Choirokoitia

– Khirokitia

Am Hang hoch über dem im Sommer ausgetrockneten Maroniou-Flüsschen wohnten vor 9000 Jahren Menschen in einem aus Stein und Lehm errichteten Dorf. Bis zur Entdeckung von Tenta galten die 60 in Choirokoitia freigelegten Rundhütten (Tholoi) als ältestes Zeugnis menschlicher Behausung auf Zypern. In den besten Zeiten sollen hier 1000 Menschen gelebt haben.

Khirokitia

Inzwischen datieren die Archäologen 17 weitere Fundstellen auf Zypern in die gleiche Kulturstufe. Woher die Steinzeitmenschen kamen, weiß niemand zu sagen. Sie lebten von Fischfang und der Jagd, hielten Schweine, Ziegen, Schafe und bauten Getreide und Hülsenfrüchte an. Töpfern konnten die damaligen Bewohner noch nicht, sie unterhielten jedoch „Handelsbeziehungen“ zu Kleinasien – ihre wertvollen Speerspitzen und andere Werkzeuge waren aus Obsidian, einem scharfkantigen, glasähnlichen Lavastein, der auf Zypern nicht vorkommt. Die Toten begruben sie unter den Häusern. Bei Ausgrabungsarbeiten fand man die Skelette mit großen Steinen beschwert, was die Theorie nährte, die Jungsteinzeitler hätten sich so vor der Wiederkehr der Untoten schützen wollen.

In einem großen Tholos nahe dem Eingang zur Grabung sind zwei Pfeiler zu erkennen, die vielleicht eine Zwischendecke in Form einer hölzernen Plattform trugen. Das gleiche Haus scheint von einem überdachten Rundgang umgeben gewesen zu sein. Die Hütten hatten einen Durchmesser von bis zu 10 m. Eine allerdings umstrittene Rekonstruktion befindet sich im Saal 1 des Nationalmuseums, wo auch die Kleinfunde der Grabung ausgestellt sind.

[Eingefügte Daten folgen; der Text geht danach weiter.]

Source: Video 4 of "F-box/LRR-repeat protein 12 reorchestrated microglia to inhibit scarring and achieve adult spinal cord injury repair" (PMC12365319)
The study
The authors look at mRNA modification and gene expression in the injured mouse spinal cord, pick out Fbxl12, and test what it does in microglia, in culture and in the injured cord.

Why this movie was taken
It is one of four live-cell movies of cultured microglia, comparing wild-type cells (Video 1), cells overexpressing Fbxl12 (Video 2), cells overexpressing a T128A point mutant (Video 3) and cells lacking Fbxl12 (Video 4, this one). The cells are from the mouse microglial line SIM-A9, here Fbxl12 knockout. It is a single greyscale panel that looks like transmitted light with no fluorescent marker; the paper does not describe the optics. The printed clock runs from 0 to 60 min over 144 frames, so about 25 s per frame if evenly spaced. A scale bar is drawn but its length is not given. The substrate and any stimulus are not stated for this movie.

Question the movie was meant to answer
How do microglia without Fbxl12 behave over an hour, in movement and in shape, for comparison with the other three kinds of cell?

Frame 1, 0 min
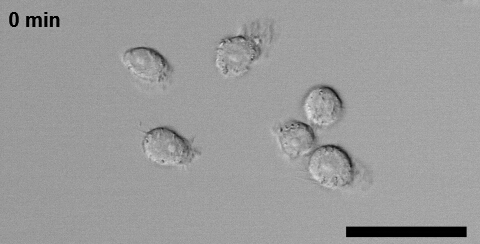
These are six microglia of the SIM-A9 line lacking Fbxl12, which encodes an F-box protein, the subunit that selects targets for an SCF ubiquitin ligase. Microglia are the resident macrophages of the brain and spinal cord. In other work, they move and survey by polymerising actin at the edge into lamellipodia, ruffles and filopodia, gripping the substrate, and pulling the rear in with myosin. The movie asks how much of that behaviour these cells show over an hour without Fbxl12; this movie alone cannot assign a difference to the loss.

At the start the cells are compact, round to oval, with none of the long branched processes of resting microglia in tissue, which is common for this kind of cell in culture. Five carry thin membrane on part of their edge: the upper central cell has a streaked fringe on one side, the lower left oval cell has short spikes, and the lowest of the clustered three has a faint flat sheet. These are probably ruffles, filopodia or retraction fibres, which a single frame cannot separate. The uppermost cell of the cluster is nearly smooth and is probably weakly spread. Granules, likely vesicles, line several cell margins, and a paler round area in some is probably the nucleus. Direction of travel is not yet known.

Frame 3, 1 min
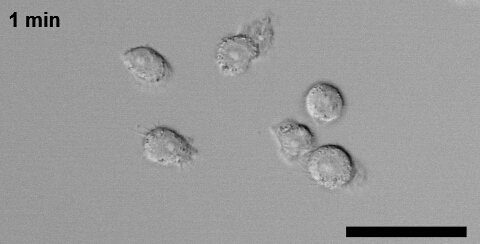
The cells keep remodelling their edges within a minute, so losing Fbxl12 has not stopped protrusion. The middle cell of the cluster pushes out a thin, angular sheet on its side away from the lowest neighbour, and its body shifts slightly that way. This fits a lamellipodium driven by branched actin assembly. The upper central cell's streaked fringe fills into a more continuous lobe while the body barely moves, so this is probably an active ruffling protrusion rather than retraction fibres, though whether it grips is unknown.

Turnover runs the other way too: the lowest clustered cell's flat sheet shrinks, and the upper left cell loses part of its fringe. The lower left cell shows more fine spikes at one end without travelling.

The round uppermost cluster cell shifts about a tenth of its diameter away from the middle cell, widening the gap. With only a small flap on its rear side, it could be crawling or drifting on weak adhesions.

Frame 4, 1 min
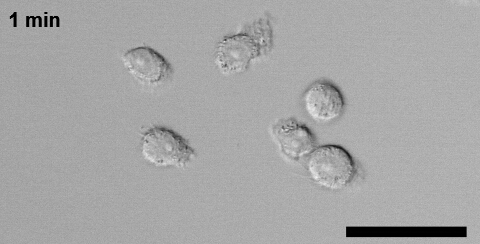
Over less than half a minute the cells mainly reshape their thin edges, and their bodies hardly travel. The upper central cell's lobe becomes a broader, straighter-sided sheet with streaks running outward. The neighbouring cell margin loses its round outline and gains a notch below the lobe, so cytoplasm may be flowing into the protrusion or the cortex there may be flattening. The middle cluster cell's angular sheet becomes a fuller, rough-topped rim facing away from its lowest neighbour, consistent with actin-driven ruffling that persists on one side.

The lower left cell loses most of its long spikes while its body shifts slightly toward that end. Rapid loss fits filopodia being withdrawn, though retraction fibres could also be overtaken or released. The round cluster cell edges a little farther from the middle cell and its rear flap fades, still without an obvious leading sheet.

The small bright spot in several cells may be a nucleolus, with the nucleus being the larger smooth area around it.

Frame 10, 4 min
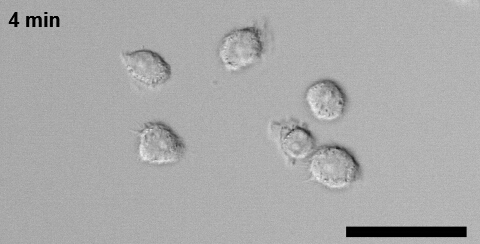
The cells now contract and draw in thin protrusions as well as making them, and a little body movement begins. The upper central cell's broad lobe shrinks over about two minutes while its body rounds up and shifts roughly a tenth to a sixth of its diameter toward it. The outer boundary does not advance; sparse streaks remain there, probably retraction fibres or thin leftover sheet. The lobe may have gripped well enough for myosin tension to pull the body in, but simple retraction with rounding would look similar.

The lower left cell withdraws its tapered end and shifts slightly the other way, where a thin spike now projects, suggesting rear retraction behind a weak new front. The middle cluster cell's body compacts while its rim becomes a ragged sheet, with a second small projection on another side, so its protrusion is less polarised than before. The lowest cell's body widens into the zone of its former sheet. The round cell barely moves.

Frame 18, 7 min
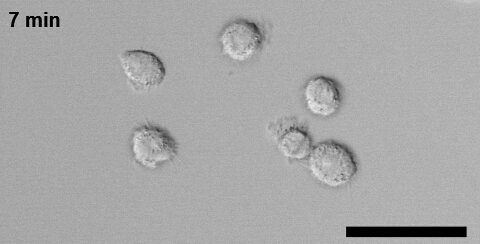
The cells keep rounding up, and two change position modestly, so protrusion and travel remain poorly matched. The upper central cell moves about a fifth of its diameter, mostly in the later part of the interval, while its body compacts and its fringe thins. Its path runs alongside the fringe rather than straight into it, which weakens my earlier idea that the lobe gripped and pulled the body forward. Cortical contraction with uneven adhesion release is as likely.

The lower left cell loses its flat base, becomes rounder and shifts about a seventh of its diameter away from its densely spiked flank. Those trailing spikes are probably retraction fibres, still anchored as the body withdraws; others on an adjacent side could be filopodia.

The middle cell's second projection has largely withdrawn, leaving a broad, ragged rim on one side. Polarity is therefore partly restored, yet the body does not follow, consistent with weak traction. The round cell narrows and edges farther from the middle cell, still without an obvious front.

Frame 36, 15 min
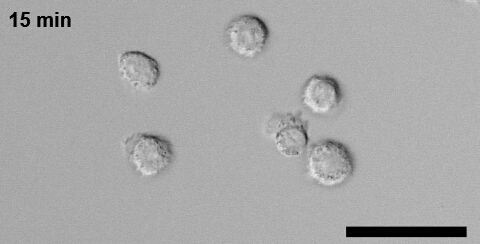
The cells mostly draw in their edges and round up, but the middle cluster cell now follows its own protrusion. Its ragged sheet persists on one side throughout, and in the last two or three minutes the body shifts about a sixth of its diameter toward it, opening a gap from the lowest cell. The sheet's outer edge hardly advances, so myosin is probably pulling the body toward a gripped front; release of the contact between the cells could also contribute. This qualifies my earlier reading of weak traction.

The upper central and lower left cells each move about a fifth of a diameter, mainly before 10 min, then nearly stall. The lower left cell's flank spikes thin out, and a small flap later forms on its trailing side, so its front is not stable.

The round cell is not protrusion-deficient: a ruffle appears on its outer side near 11 min and is gone by 13 min, with no net advance. The upper left cell loses its fringe and pointed end, probably through cortical contraction.

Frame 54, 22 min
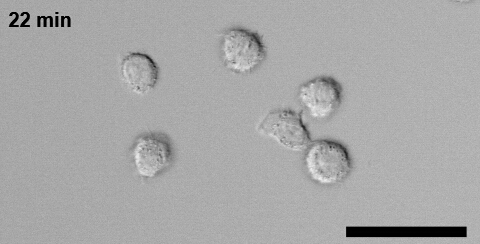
The middle cluster cell spreads along its polarised axis, while the others mostly turn over their edges in place. Its round body loses its sharp boundary with the sheet as body and sheet merge into one flattened, angular shape, mainly after 20 min. The front becomes a smoother, pointed lamella but advances only slightly, and the rear tapers until it again meets the lowest cell, closing the earlier gap. Cytoplasm probably flows into an adherent front while the rear stays held, by the neighbour or the substrate, so the cell stretches more than it travels. My suggestion that releasing that contact let it move forward is now weaker.

The upper central cell resumes travel, moving about a third of its diameter by 20–21 min and then stalling. A brief flank ruffle does not lead it, so cortical contraction or passive displacement is possible; short spikes then ring much of its edge.

The round cell roughens and makes small ruffles late. The lower left cell loses its flap within about a minute and makes almost no net progress.

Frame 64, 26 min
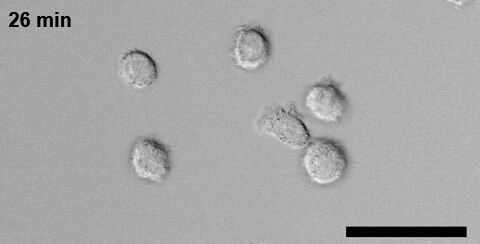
The middle cluster cell holds its polarity but still gains little ground. Around 24–25 min its front broadens into a thin sheet and dark granules, likely vesicles, lie well forward in it, while the rounder body, probably containing the nucleus, stays at the rear beside the lowest cell. This supports cytoplasm entering the front. By 26 min the sheet narrows, its flank turns spiky and the body lengthens, so protrusion and retraction nearly balance. The merging of body and sheet I described was transient.

The upper central cell loses most of its short spikes, compacts and moves about a fifth of its diameter. Near 25 min a very thin sheet fans out on its leading side and largely vanishes within a minute. This weakens a purely passive explanation, although movement began before the sheet was clear and continued as it faded.

The round cell ruffles strongly near 23 min and almost reaches the middle cell, then smooths on that side and withdraws. Contact-induced retraction is possible, but touching is not resolved.

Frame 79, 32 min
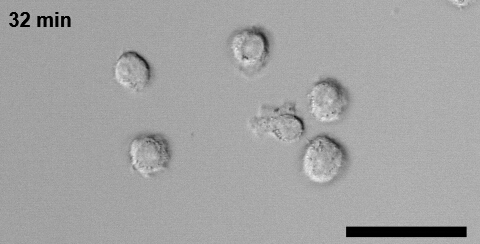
The middle cluster cell now detaches from its lowest neighbour, but its rear shortens more than its front advances. From about 28 min the rear withdraws and a clear gap opens. By 30 min the body has re-formed as a compact, sharply bounded oval beside a thin, granular sheet, whose tip gains about a fifth of a cell diameter. Myosin tension probably pulled the rear free while the front stayed attached; the sheet then becomes ragged and two-lobed. The release supports the neighbour contact as one of the rear anchors, though a loosened substrate grip would look the same.

The other cells move their protrusions around the edge without keeping a front. The upper central cell stalls as its ruffles shift from one flank, through brief spikes, to a thin sheet on the side facing the middle cell. The round cell fans out a sheet away from the middle cell near 28 min and loses it by 32 min with little displacement. The lower left cell shifts early, partly returns, then forms a new flap. Actin assembly is therefore active, but polarity is short-lived.

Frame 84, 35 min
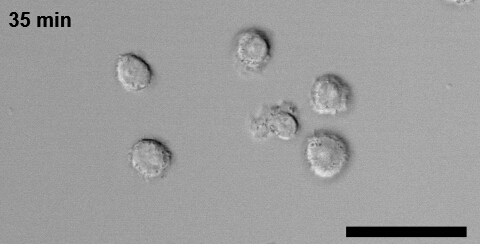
The middle cluster cell's body keeps closing on its protrusion while the front gains nothing. The two-lobed, granular sheet persists but its tip pulls back slightly by 35 min, and the body moves about a seventh of its diameter toward it. This fits continued myosin pulling against an attached but no longer growing front. The cell therefore shortens more than it migrates.

The lowest cell, quiet until now, becomes active. It raises spikes and a small ruffle on the edge facing the space its neighbour left, with granules gathered behind. Loss of contact may have freed this edge to protrude. The body does not follow it, however: by 34 min it shifts about an eighth of its diameter toward the round cell, not into the vacated space, so one event cannot show what guides it.

The round cell's ruffles move from its outer side to the side facing the middle cell, then form a square-edged flap facing the lowest cell. Its body moves about an eighth of its diameter the opposite way, so that late flap is not leading it; because the lowest cell moves equally in the same direction, the distance between the two barely changes. The upper central cell's sheet and the lower left cell's flap mostly shrink, again without sustained fronts.

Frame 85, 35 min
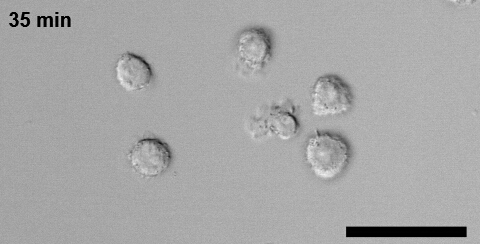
The cells renew protrusions within less than a minute while their bodies stay nearly in place. The round cell's flap facing the lowest cell widens into a broad, straight base, and its outline becomes dome-shaped. Dark granules now lie just behind that base, so the flap is becoming part of a wider spread edge, probably through branched actin assembly with cytoplasm following. The body moves only very slightly that way, too little to call migration.

The lowest cell raises one distinct spike on its edge facing the gap, probably a filopodium. It does not visibly touch either neighbour, so sensing or contact is unproven.

The middle cell's front regains a little ground as a faint, thin margin while its body holds still, so the front I described as no longer growing can still extend. The upper central cell's thin fringe spreads again toward the middle cell as its body narrows slightly. The lower left cell instead withdraws remaining flank projections and rounds up, so edge turnover remains unsynchronised between cells.

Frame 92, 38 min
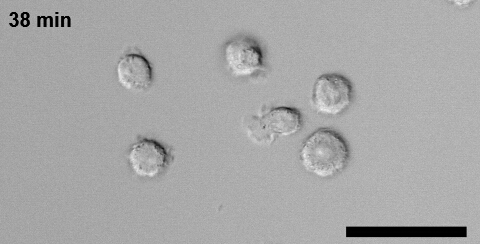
The upper central cell now makes one of its faster moves, about a third of its diameter, mostly after 37 min and largely sideways to its former fringe. That fringe withdraws first, so it did not become the front. A smooth, granule-poor lobe then bulges on the leading side while a wisp trails behind. This suggests contraction driving cytoplasm forward as the rear peels off, although a thick lamellipodium or bleb could look similar.

The middle cell lengthens again: its upper projections withdraw, its body becomes oval, and its front fans into a clearer sheet with small spikes. Granules gather at the sheet's base, so the sheet can renew without the body following.

The lowest cell loses its spike within about a minute, then edges slightly toward the gap while its size stays nearly constant, so any spreading there is small. The round cell's broad base did not last, contrary to what I expected: it rounds up after a thin sheet appears on another side near 37 min and vanishes. The lower left cell contracts while a flap forms on its outer flank.

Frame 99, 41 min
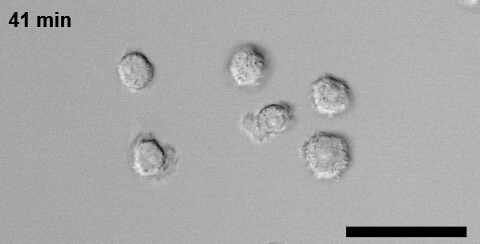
The middle cluster cell moves its body forward in one step while its front stays nearly fixed. Until 39 min its sheet narrows and loses a flank, then by 40 min the rear withdraws and the body rounds up about a quarter of its length closer to the sheet. Stored myosin tension probably released a rear adhesion. A small ruffle then forms at the rear, so polarity is again challenged.

The lower left cell, which I described as contracting, first withdraws its flap, then from about 39 min extends thin fibres and veils that become a faint skirt around several sides. The body compacts but barely moves, consistent with actin-driven spreading without a chosen front.

The upper central cell moves about a quarter of its diameter toward the middle cell, away from its smooth lobe, which fills with granules. That lobe was therefore not a lasting front, and the wisp I called trailing vanishes on the new leading side.

The round and lowest cells raise short spikes along much of their edges with little displacement.

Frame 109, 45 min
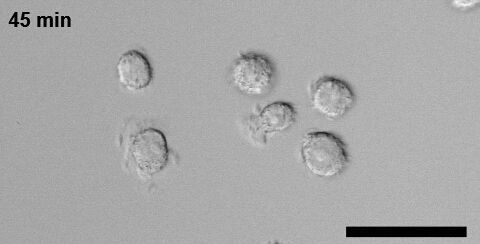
The lower left cell puts out the most protrusion of the interval, but around most of its edge rather than one front. Its skirt breaks into radiating fibres and veils by 43 min, with one long thin fibre at 44 min, probably a filopodium or retraction fibre. The body then widens and shifts about a sixth of its diameter toward the upper left cell, as the skirt turns patchy. Spreading into freshly extended membrane fits, but a changing grip could also do this.

The middle cell's granular sheet broadens near 43 min, then thins and becomes ragged. Its tip holds while the body slips back about a tenth of its diameter, so the forward step has partly reversed, perhaps because tension relaxed. Near 45 min its rear shows fine threads reaching into the gap toward the round cell; whether they are outgrowths or membrane left attached cannot yet be told.

The upper central cell moves about a fifth of its diameter toward the middle cell. Its blurred halo suggests it sits high and loosely attached, so drift contributes plausibly; its brief side flap does not lead.

The lowest cell's spikes give way to a smoother edge and a thin sheet facing the middle cell, largely withdrawn by 45 min. The round cell ends with a small flap and almost no travel.

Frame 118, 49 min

Mitten durch die Siedlung zieht sich eine breite Mauer, über deren Funktion die Wissenschaftler noch rätseln. Die einen deuten sie als Verteidigungswall aus einer Phase, da das Dorf noch kleiner und nur auf einer Seite der Mauer angelegt war, andere betrachten sie einfach als Dorfweg, der im Lauf der Jahre mit Schottersteinen erhöht wurde, um mit dem wachsenden Siedlungsniveau Schritt zu halten. Dem ungeschulten Auge fällt es schwer, einen Zusammenhang in die vielen, scheinbar regellos durcheinander laufenden Grundmauern zu bringen. Mehrere Siedlungshorizonte, die zeitlich Jahrhunderte voneinander entfernt sin, liegen direkt übereinander. Zwischen 5500 und 4500 v. Chr. scheint der Ort ganz verlassen gewesen zu sein. Die neuen Siedler waren technologisch einen guten Schritt weiter und gebrauchten mit Wellenmustern verzierte Keramikgefäße.

Agios Minas: Die Nonnen des nach dem römisch-ägyptischen Wüstenheiligen Menas benannten Klosters (bei Vavla, 10 km hinter dem Steinzeitdorf) gelten als gute Ikonenmalerinnen. Wer eher weltliche Interessen hat, mag ein Glas des gleichfalls im Kloster produzierten Honigs erstehen.

Tochni: Der Ort ist den türkischen Zyprern in schlimmer Erinnerung geblieben. Noch bis 1974 hatten hier griechische und türkische Zyprer relativ friedlich nebeneinander gelebt. Nach der Invasion drangen die Terroristen der EOKA-B in Tochni ein, trieben die türkischen Männer zusammen, fuhren sie nach Agia Fila zu einem vorbereiteten Massengrad und schossen sie dort nieder. Doch daran erinnert man sich heute nur untern. Wie das nahe Kalavasos ist Tochni ein Zentrum des Agro-Tourismus geworden, und nach dem Vorbild des Marktführers „“ haben auch andere Eigentümer ihre alten Häuser mit staatlichen Hilfen renoviert und in Ferienwohnungen umgewandelt.